Gary R. Solon, professor of economics, LSA; and faculty associate, Institute for Social Research’s Survey Research Center, May 31, 2007. Solon received a Bachelor of Arts degree from Harvard University in 1975 and his Ph.D. from Princeton University in 1983. He joined the U-M faculty in 1983 and was chair of the Department of Economics from 1999-2003. Solon was an expert in labor economics and applied econometrics. His research focused on the persistence of earnings across time — both within the earnings history of individual workers and across generations within families. Solon was also an outstanding teacher and adviser. He received multiple awards for classroom teaching and was an important mentor to many students.

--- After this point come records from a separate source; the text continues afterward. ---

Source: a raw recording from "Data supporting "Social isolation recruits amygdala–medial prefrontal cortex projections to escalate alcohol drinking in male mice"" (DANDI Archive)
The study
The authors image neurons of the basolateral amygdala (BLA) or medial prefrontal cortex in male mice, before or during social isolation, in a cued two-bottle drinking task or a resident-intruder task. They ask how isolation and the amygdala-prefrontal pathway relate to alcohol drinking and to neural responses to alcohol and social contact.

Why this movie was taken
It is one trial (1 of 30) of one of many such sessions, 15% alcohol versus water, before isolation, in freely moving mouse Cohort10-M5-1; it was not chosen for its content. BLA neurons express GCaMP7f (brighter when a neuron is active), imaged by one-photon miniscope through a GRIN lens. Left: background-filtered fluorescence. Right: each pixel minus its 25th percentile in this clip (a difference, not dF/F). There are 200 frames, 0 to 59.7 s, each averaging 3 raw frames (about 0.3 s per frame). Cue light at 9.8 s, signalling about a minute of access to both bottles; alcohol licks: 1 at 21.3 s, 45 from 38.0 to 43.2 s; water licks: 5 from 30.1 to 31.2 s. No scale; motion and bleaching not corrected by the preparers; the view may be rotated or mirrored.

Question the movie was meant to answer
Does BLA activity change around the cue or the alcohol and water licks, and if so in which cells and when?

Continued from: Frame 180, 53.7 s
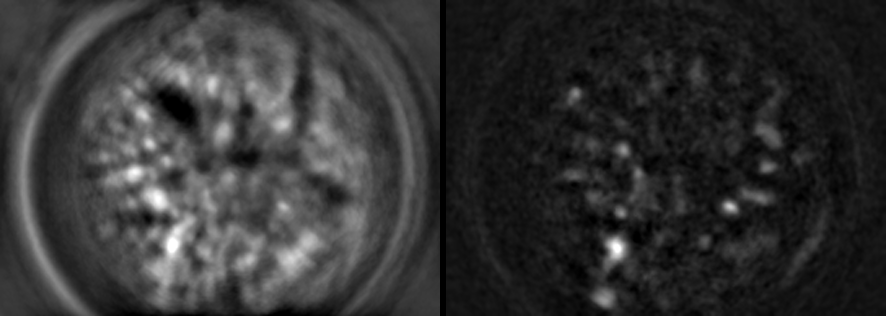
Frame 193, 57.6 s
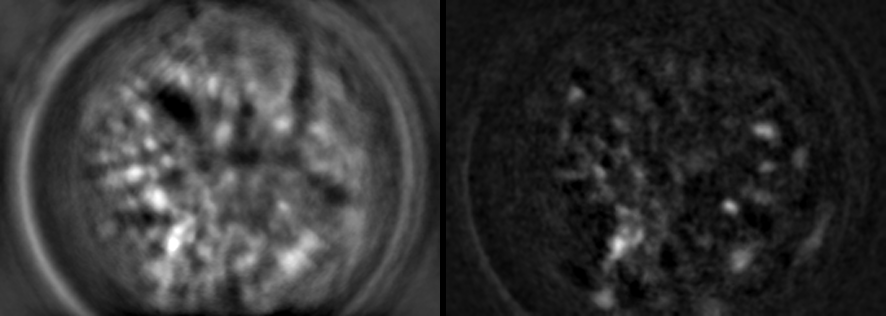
The amygdala's dominant post-drinking neuron declines slowly, 11 to 14 s after the last alcohol lick, while neighbours that were active at the start of the trial come back. The late cell on the densely labelled side loses only about a fifth from 55.2 to 57.6 s, consistent with slow calcium clearance or gradually slowing spiking. On its flank, signal grows from about 54.5 to 55.5 s and becomes a distinct patch by 57.6 s. This patch lies where the main cluster was bright at 0.0 s, and it grows over several seconds, so probably one or more of the same cells are active again, although tissue shift at 57.6 s may blur its outline.

On the sparsely labelled side, a broad signal strengthens from about 53.7 s into a distinct patch, probably one or more newly active cells. One cell farther out rises again at 54 s, and the compact cell fades until about 56 s and then recovers, so bleaching or a field-wide focus change explains these changes poorly.

The spots beside the large dark gap and at the densely labelled side's edge persist, supporting real activity. So long after licking, ongoing turnover or movement is a simpler explanation than taste.

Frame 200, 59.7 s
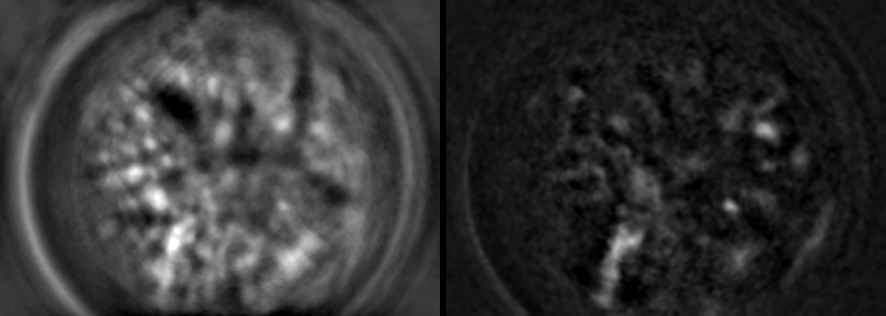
The amygdala ends the trial still trading activity among a few neurons, 14 to 16 s after the last alcohol lick. The late cell on the densely labelled side remains clearly active. The patch on its flank, where the main cluster was bright at the start, is a distinct lobe by 58.2 s, which supports an overlapping active cell. From 58.5 s a strip fills in toward the spot at that side's edge. Its brightening middle lies where the main cluster's close neighbour was bright at the start, and that position has risen and fallen separately from the late cell during the trial. The strip is therefore better read as a row of cells active at the same time than as one calcium-filled dendrite. The dark border beside it suggests that displacement sharpens its outline.

A diffuse mid-field patch also strengthens from 59.1 s, less certainly neuronal. On the sparsely labelled side, the broad patch fades slightly and the compact cell dims only a little.

Across this trial, the largest joint rise came before the first lick, and only small subsets changed around drinking. Similar turnover preceded the cue, so lick or alcohol coding needs repeated trials.

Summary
The basolateral amygdala links cues and outcomes to value through projection neurons restrained by local interneurons. GCaMP7f reports their recent spiking, but here it does not separate the two types. Throughout the minute, neurons switched on over about 1 to 3 s and then faded slowly, often over more than 10 s, so rises mark activity better than brightness does. Before the cue, an elongated cell peaked at 4.5 s and then tapered. From about 1 s after the cue at 9.8 s, at least ten cells rose nearly together (11 to 13 s). A stronger joint rise followed from 16.5 to 20 s, before the first lick. A cell beside the central neuron began to rise at 29.4 s, before the water licks, and peaked at 31.5 s. Two neighbours rose before the long alcohol bout (from 34.8 and 36.6 s), and others joined as it ran (37.8 to 42.9 s). Afterward, one cell on the densely labelled side dominated from about 48.6 s and remained active at 59.7 s. The tissue moved by only a small fraction of a cell's width.

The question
The movie answers this partly. Activity did rise after the cue and before licking: signal over all cells climbed by about a quarter by 13.5 s and by about half by 20.4 s. The second rise was larger than expected if cells varied independently; the first could be chance overlap. Neither is time-locked to a lick, so approach, expectation or arousal are likelier drives than taste; in rats, basolateral amygdala firing to reward cues follows approach behaviour more than cue identity (PMC4961864). No population-wide rise followed any lick. A slender cell rose about 1 s after the single alcohol lick, but it had also risen at 5 s. The clearest water candidate and two other cells began rising before the first water lick. In the alcohol bout, two cells starting at 38.7 and 39.0 s are the best drinking candidates. Similar single-cell rises preceded the cue, so one trial cannot separate coding from turnover or movement.

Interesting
1. Single cells faded for many seconds after a rise, with decay times mostly around 10 to 15 s and in many cells nearly exponential. This could be slow calcium clearance or indicator effects, since strong, long GCaMP6m expression broadened calcium events in cultured neurons (PMC9699699), or falling but persistent firing, which some rat basolateral amygdala cells show for minutes after a stimulus (PMC9638002). Confidence in the slow fading is high, in its cause low. Electrophysiology in the same cells, or comparing decays with expression level, could test it.

2. The joint rise from 16.5 to 20 s spread from the densely labelled side to mid-field and ended before the first lick, which could signal approach or commitment to drink. Confidence is good for the timing, low for the meaning. Aligning all 30 trials to tracked approach, including approaches without licking, would test it.

3. The lobe and strip bright at 59.7 s lie where the main cluster and its close neighbour were bright at 0.0 s. The same cells probably became active again, but separately (from about 55 and 58.5 s), not as one group. Confidence is moderate for the match in place. Registering cells across trials and comparing co-activity with shuffled data would test whether they form an ensemble.

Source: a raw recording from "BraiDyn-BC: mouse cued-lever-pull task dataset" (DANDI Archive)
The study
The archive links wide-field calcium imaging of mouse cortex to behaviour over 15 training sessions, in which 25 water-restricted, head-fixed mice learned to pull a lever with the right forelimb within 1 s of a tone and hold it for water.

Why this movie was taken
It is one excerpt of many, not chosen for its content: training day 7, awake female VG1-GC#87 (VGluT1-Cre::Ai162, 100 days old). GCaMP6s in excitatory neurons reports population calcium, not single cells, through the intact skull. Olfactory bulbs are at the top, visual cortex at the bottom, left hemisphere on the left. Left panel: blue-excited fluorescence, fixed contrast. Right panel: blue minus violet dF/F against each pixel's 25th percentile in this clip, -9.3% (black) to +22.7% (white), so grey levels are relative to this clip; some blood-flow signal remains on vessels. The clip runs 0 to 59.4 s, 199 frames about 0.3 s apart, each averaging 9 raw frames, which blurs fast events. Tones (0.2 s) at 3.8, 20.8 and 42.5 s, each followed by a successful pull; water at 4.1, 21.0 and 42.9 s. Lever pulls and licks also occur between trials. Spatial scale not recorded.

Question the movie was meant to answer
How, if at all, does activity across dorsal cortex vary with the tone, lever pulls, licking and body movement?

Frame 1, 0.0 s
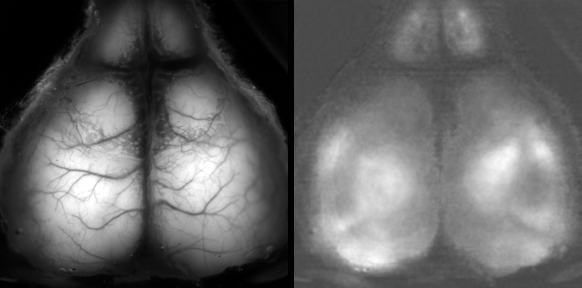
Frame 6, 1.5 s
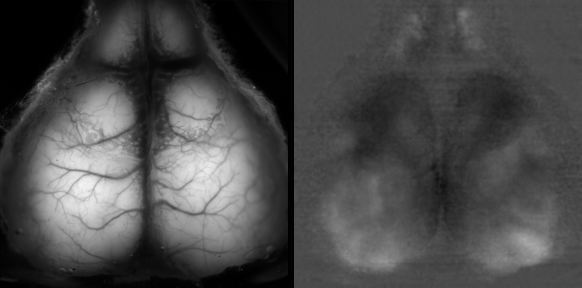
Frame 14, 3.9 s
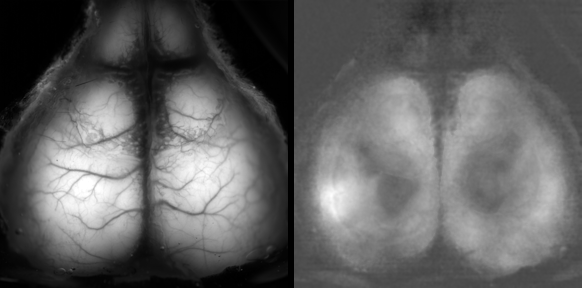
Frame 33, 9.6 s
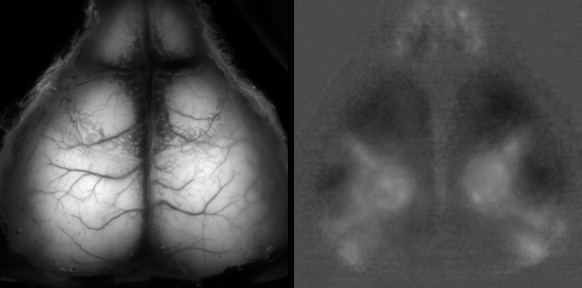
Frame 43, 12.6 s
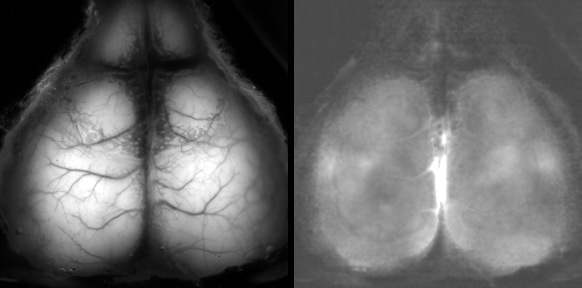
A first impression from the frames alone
Cortex may follow a clock that starts at lever release, and tones may come only after the mouse has withheld pulling. From the pull times in the notes, the three tones come about 3.4, 3.8 and 3.7 s after the last lever movement began or ended. No uncued gap between pulls exceeds about 3.1 s. That is what a rule giving the tone only after a no-pull period would produce, though the background states no such rule. The frames fit an order after release: a trough at about 1-2 s (29.4, 40.5, 54.3, 59.4 s), then frontal-on, central-off at about 2-3 s (3.3, 20.1, 35.4, 54.6 s). The frontal state could then represent waiting, withholding or elapsed time rather than preparation of the next pull. The uncued pulls at 35.9 and 55.5 s, both about 3.1 s after release, could be premature responses timed to an expected tone. This is inference from few gaps, and if true it explains why this state precedes every tone.

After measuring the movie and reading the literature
Tone waits for stillness; no cortical clock shown
In six clips all 39 tones that could be checked came at least 3.3 s after the mouse last let go of the lever, as the paper's rule requires, but the brain activity in those pauses was predicted no better by time since letting go than by time to the next pull, so a cortical clock is not shown.

Said first: the test that would decide the clock, movement-matched gaps across whole sessions, cannot be run here, and the alignment test that could be run went against it. Over five movies, release predicts the frontal-minus-central signal better than the next pull in 17 of 34 gaps, which is chance.

The timing half of the finding is right and ordinary. All 39 tones with an earlier release in view come at least 3.3 s after it, and the paper states the rule: a random 3-4 s interval, extended if the mouse pulls.

The sequence is in the pixels of this clip. After release central cortex dims, and frontal exceeds central 2-3 s later in 6 of 6 long gaps. The uncorrected blue panel shows the same (r 0.90-0.96), so the correction did not create it, though blood flow is not excluded. The two regions are uncorrelated overall here and positively correlated in four other movies, so this is not a general opposition.

What drives it is inferred. Central signal follows body movement here (rho 0.85) and in three other mice, but not in two later sessions of this mouse. A fall after movement stops is locked to release without any timer. The time of the largest frontal rise, searched to 0.3 s before the pull, shifts with the pull when five movies are pooled (slope 0.94 against a null of 0.49, fraction 0.014), and scatters 0.62 s to the pull against 0.98 s from release. Pooling mixes mice with different delays, so this could partly reflect differences between mice.

Evidence for the clock remains in this clip. Release alignment gives the higher score for frontal (0.40 against 0.12), in 6 of 6 gaps after the first 1.5 s is dropped, and the first frontal step scatters 0.49 s from release and 0.63 s to the pull. Movie 2 shows the same for the first step, and movie 5 for frontal-minus-central. But six gaps spanning 2.6-4.0 s cannot separate the accounts, and the same mouse three days later shows no predictable alignment. Uncued pulls do not bunch before the minimum delay.

A waiting or expectation state is possible. Frontal-minus-central is high before tones here and in 3 of 5 other movies, but in those three because central is low, and every tone follows stillness by design.

I favour stillness followed by frontal activity related to the coming pull or tone (about 70%); a release clock about 10%. The nearest paper I opened, PMC9671502, used a 3 s lever lockout, saw a pre-pull negative phase, and warned that recent repeated pulls shape the signal. What is left is a cued example of that kind.

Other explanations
Clock from release, about 10% (each mouse's own clock included). For: main and movie 2 first-step scatter; main frontal 6 of 6 gaps after 1.5 s; movie 5 D 0.51/0.19 (8 of 9 gaps after 1.5 s). Against: 17 of 34 gaps overall, same mouse day 10 unpredictable, pooled slope near 1. Day 14: four frontal peaks in 22.5-47.5 s with no pull in view, two near tones. Release alignment is also favoured by post-movement decay.
Withholding or temporal expectation, about 15%. For: D high before tones in main and 3 of 5 others; frontal high before tones in main, day 10 and day 14 (0.026, 0.011, 0.000). Against: frontal alone not high before tones in movies 2, 3, 5; every tone follows stillness by rule, so the two cannot be separated here.
Artefact, about 5%. The uncorrected blue panel gives the same traces (r with corrected: frontal 0.94, central 0.90, D 0.96), so the violet subtraction did not make the pattern. Blood flow is not excluded by that; the midline sinus flash at pulls is probably vascular. Nine-frame averaging limits timing to 0.3 s, the 59 s excerpt gives only six usable gaps, the percentile baseline makes dark mean below this clip's 25th percentile, and the wide-field signal pools depths.

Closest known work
Nearest: PMC9671502 (passages opened). Same: wide-field calcium in mice pulling a lever with a 3 s no-pull lockout; inter-pull intervals peak at 3 s in four of six mice; negative phase in cortex before pulls; authors attribute oscillations to repeated recent pulls and discuss withholding and counting. Differs: no cue, aligned to pull. Left as new: only the frontal-up, central-down pattern in a cued version, in 6 of 6 gaps of one clip.
PMC8285666 (passages opened): orofacial suppression with frontal activation while licking is withheld; whisker-cued.
PMC8186564 (passages opened): expectation modulates motor cortex responses to visual evidence.
PMC12851927 (search abstract only): frontal ramping as adjustable timer. PMC12005370 (search abstract only): motor cortex and striatum during waiting in rats.
PMC12307678: source, passages opened.

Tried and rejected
Tests the clock needs: (a) release against pull alignment over varied gaps: run, 17 of 34 for D, against the clock; (b) rise time against gap length with a random-time null: run, against it pooled, undecided in main; (c) same mouse, other days: run, day 10 against, day 14 not testable; (d) movement-matched gaps and whole sessions with raw 30 Hz data: cannot be run here; (e) premature pulls near the minimum delay growing with training: not testable; main shows none, movie 5 has 3.3-4.3 s but also 2.4-2.5 s.
Rejected as proof: release alignment with gaps of at least 1.2 s (D 0.78/0.02), because decay after movement favours release; pre-tone means, because of the task rule. A pooled run crashed and was redone.
First frontal step pooled: slope 1.04 +/- 0.21, scatter 1.12 s from release, 0.81 to pull, n=29 of 34 gaps; same between-mouse caveat.

Levi T. Thompson, Richard E. Balzhiser Collegiate Professor of Chemical Engineering, professor of chemical engineering, professor of mechanical engineering, director of the Hydrogen Energy Technology Laboratory, and director of the Michigan Louis Stokes Alliance for Minority Participation in the College of Engineering, Sept. 30, 2018. Thompson received his Bachelor in Chemical Engineering degree in 1981 from the University of Delaware. He received a Master of Science in Engineering degree in 1982, a second Master of Science in Engineering degree in 1986 and a Ph.D. in 1986 from U-M. He joined the U-M faculty in 1988. Thompson is a pre-eminent scholar in the areas of nanostructured catalytic materials and energy storage. He received many awards, including the NSF Presidential Young Investigator Award. Thompson co-founded T/J Technologies, Inc. and founded Inmatech Inc. Thompson has served on several bodies, including the Chemical Sciences Roundtable of the National Academies of Sciences, Engineering, and Medicine and the Chemical Technology Operating Council of the American Institute of Chemical Engineers.